[What is needed]: The answer should hold only the lines from the one containing "Frame 100, 18.35 h" through the one containing "Frame 167, 24.00 h" in the entries below, copied exactly, without pictures.

[Extracted records]:
__________________________________________________

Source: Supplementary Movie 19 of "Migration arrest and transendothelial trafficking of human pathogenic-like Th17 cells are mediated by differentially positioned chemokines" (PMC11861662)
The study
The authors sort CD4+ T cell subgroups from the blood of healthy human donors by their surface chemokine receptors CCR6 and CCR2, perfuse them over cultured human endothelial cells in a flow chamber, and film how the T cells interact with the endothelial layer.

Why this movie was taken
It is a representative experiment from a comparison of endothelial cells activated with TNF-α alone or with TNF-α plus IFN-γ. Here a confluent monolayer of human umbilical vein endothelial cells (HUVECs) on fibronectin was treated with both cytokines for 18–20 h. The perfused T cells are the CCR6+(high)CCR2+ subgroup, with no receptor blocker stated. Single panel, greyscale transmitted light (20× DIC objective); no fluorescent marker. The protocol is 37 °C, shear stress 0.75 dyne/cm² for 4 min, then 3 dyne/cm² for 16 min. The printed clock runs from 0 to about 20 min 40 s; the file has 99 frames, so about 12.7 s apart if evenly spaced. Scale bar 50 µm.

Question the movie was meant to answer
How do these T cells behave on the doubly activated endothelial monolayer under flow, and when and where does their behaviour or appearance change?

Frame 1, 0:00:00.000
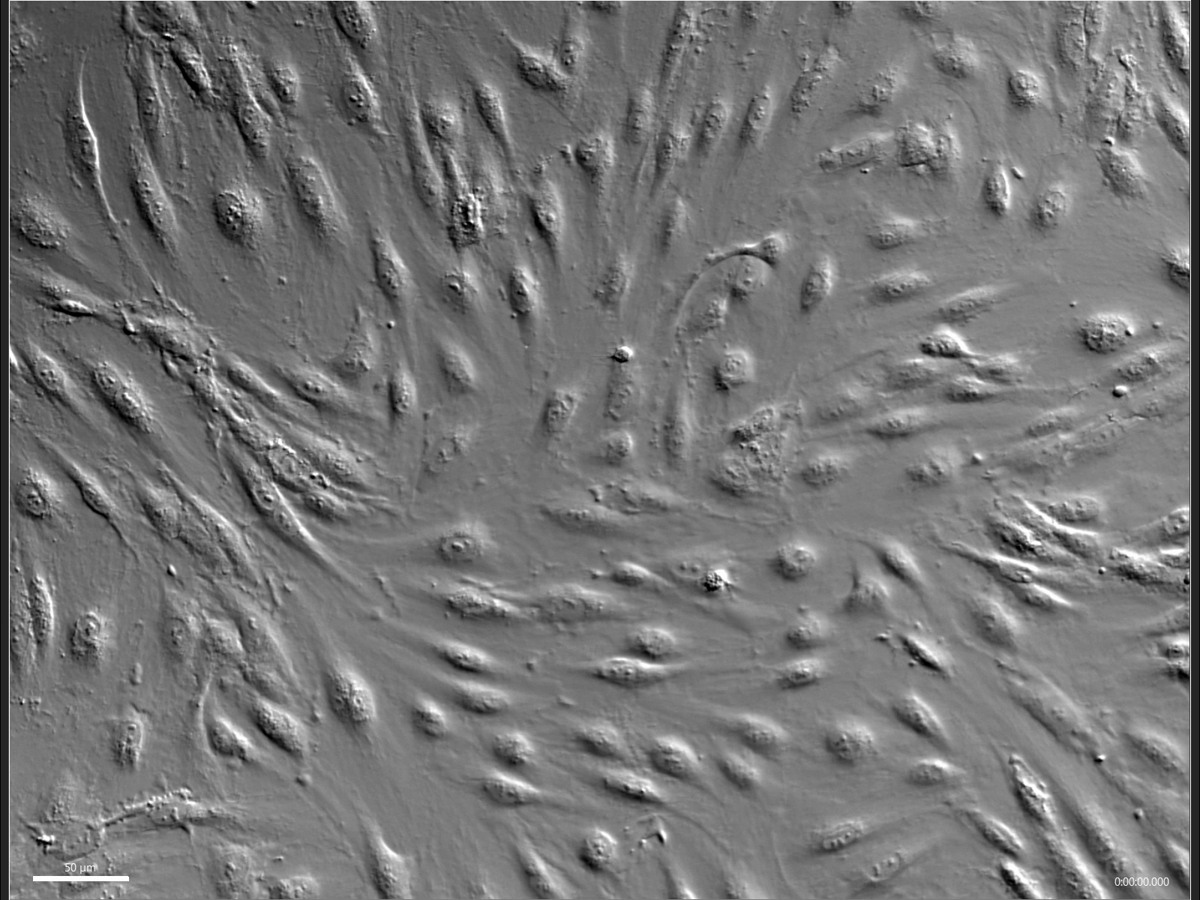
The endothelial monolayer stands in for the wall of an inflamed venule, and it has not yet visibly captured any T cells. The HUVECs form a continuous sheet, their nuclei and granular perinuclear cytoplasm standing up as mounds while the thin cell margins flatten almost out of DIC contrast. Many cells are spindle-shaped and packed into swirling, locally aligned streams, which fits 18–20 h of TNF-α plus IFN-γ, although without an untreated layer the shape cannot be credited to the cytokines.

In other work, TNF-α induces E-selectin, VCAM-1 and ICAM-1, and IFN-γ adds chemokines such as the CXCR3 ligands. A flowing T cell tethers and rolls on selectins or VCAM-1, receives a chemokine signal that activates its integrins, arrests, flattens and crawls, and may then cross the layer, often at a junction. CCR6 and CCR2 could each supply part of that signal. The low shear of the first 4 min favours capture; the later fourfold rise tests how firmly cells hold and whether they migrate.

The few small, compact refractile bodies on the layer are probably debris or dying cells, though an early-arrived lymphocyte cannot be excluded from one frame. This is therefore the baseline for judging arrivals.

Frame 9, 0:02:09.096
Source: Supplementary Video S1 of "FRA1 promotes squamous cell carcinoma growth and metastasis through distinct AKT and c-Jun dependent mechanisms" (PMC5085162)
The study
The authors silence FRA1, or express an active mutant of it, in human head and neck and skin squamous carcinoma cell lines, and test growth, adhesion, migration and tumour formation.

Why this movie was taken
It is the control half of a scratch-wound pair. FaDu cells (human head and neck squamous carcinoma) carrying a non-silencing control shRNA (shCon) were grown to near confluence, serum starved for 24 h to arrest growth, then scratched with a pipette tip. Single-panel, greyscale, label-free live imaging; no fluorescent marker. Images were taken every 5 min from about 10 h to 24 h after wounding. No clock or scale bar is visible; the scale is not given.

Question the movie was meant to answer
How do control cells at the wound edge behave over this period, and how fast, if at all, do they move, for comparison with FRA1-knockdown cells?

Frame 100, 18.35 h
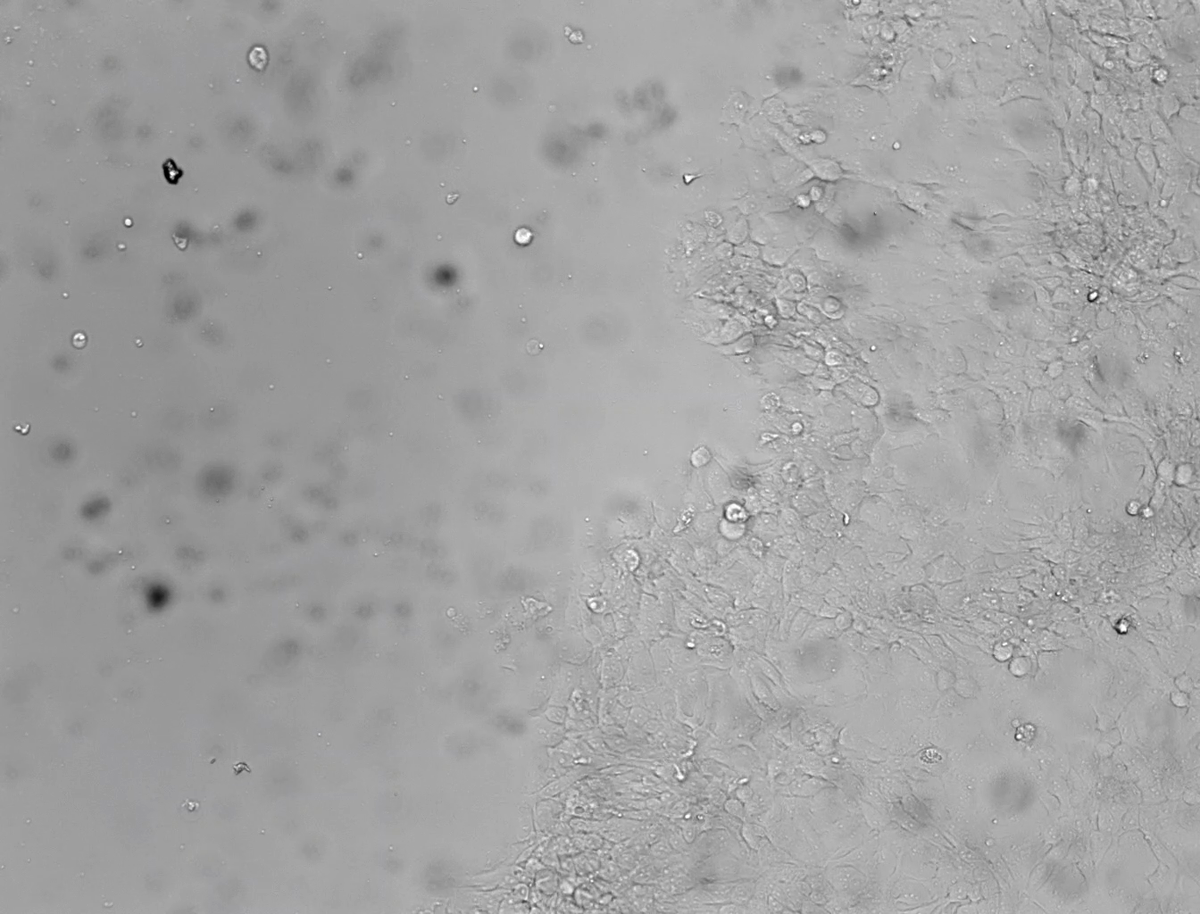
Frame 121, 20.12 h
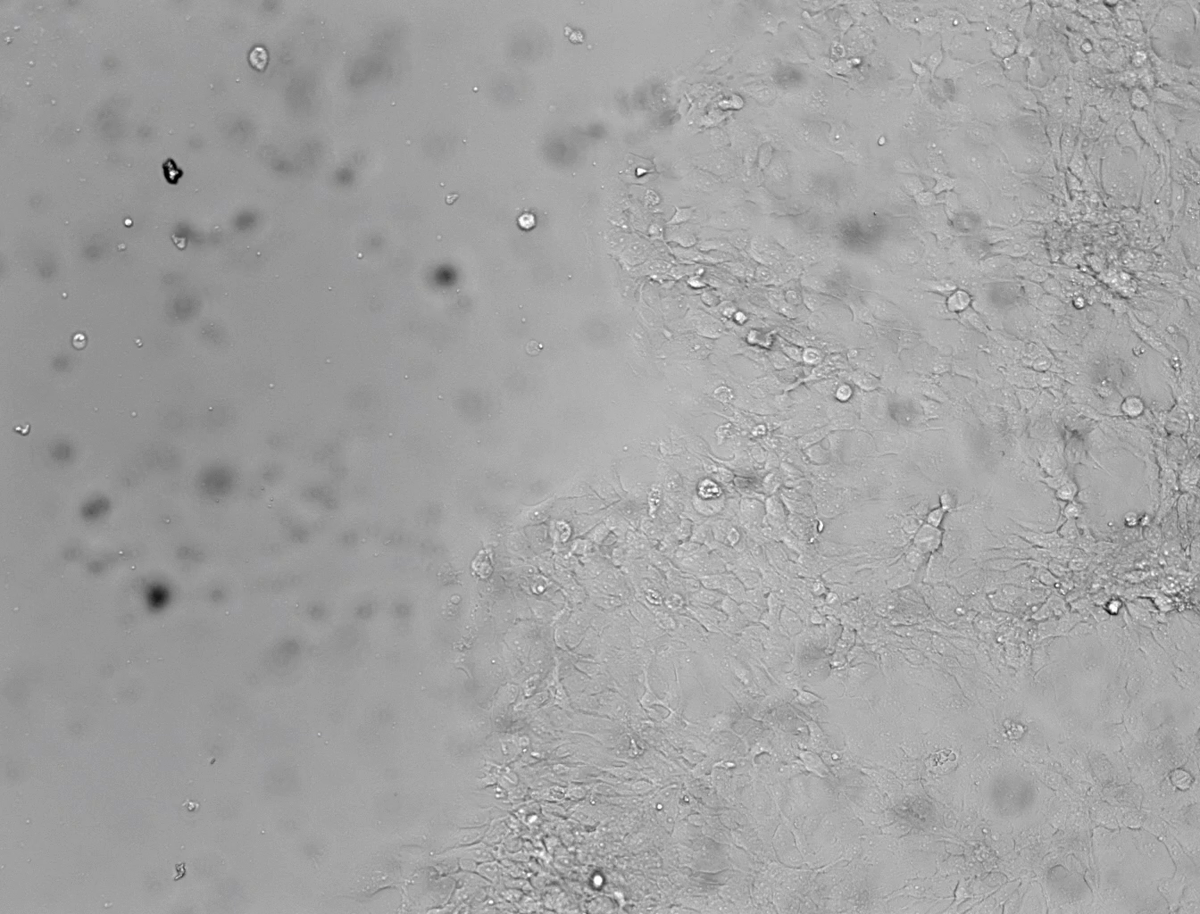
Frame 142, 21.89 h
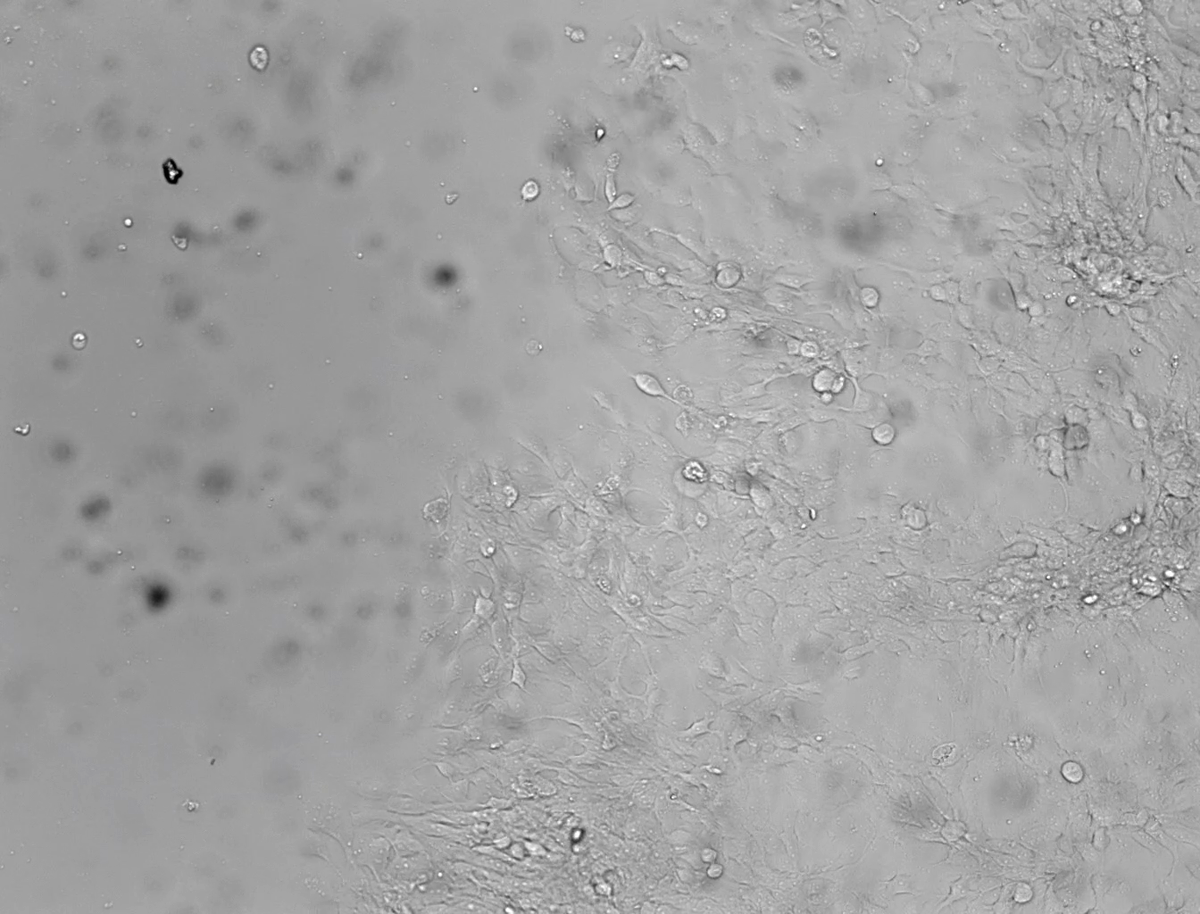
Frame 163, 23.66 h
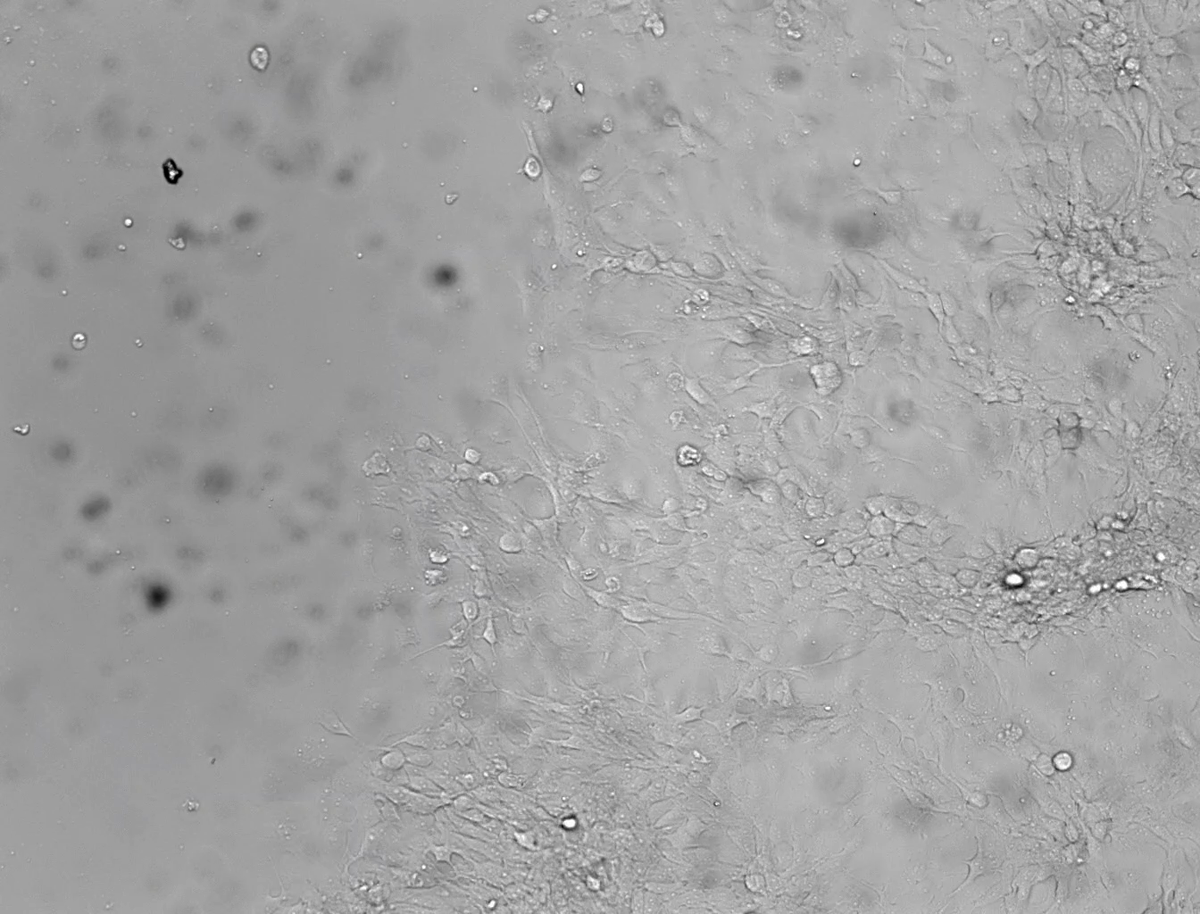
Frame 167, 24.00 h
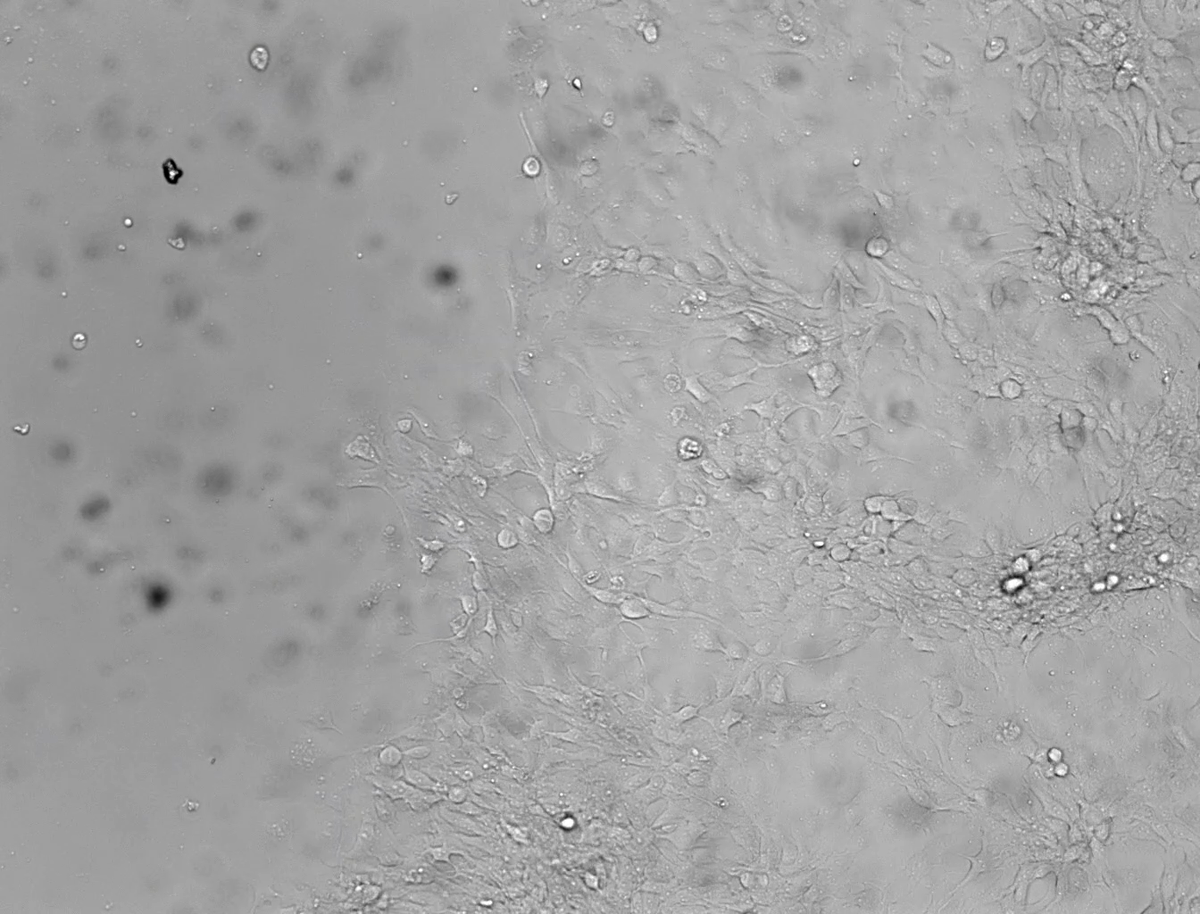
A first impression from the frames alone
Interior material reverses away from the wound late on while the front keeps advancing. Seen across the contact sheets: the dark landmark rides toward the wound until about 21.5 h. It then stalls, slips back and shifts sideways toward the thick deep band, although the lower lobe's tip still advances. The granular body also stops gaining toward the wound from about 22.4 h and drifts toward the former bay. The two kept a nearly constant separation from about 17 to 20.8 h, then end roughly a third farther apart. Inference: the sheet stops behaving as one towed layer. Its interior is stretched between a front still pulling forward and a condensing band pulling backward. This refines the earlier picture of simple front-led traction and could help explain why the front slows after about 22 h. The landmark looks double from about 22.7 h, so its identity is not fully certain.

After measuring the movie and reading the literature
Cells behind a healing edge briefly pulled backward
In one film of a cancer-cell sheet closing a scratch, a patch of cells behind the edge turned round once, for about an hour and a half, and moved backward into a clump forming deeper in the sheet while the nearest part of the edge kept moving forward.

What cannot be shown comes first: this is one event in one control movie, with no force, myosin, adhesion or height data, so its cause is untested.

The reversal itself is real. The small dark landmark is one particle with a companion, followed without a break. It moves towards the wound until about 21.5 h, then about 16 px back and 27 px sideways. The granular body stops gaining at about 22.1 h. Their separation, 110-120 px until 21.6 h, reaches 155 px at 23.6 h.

__________________________________________________

[Task solution]:
Frame 100, 18.35 h
Frame 121, 20.12 h
Frame 142, 21.89 h
Frame 163, 23.66 h
Frame 167, 24.00 h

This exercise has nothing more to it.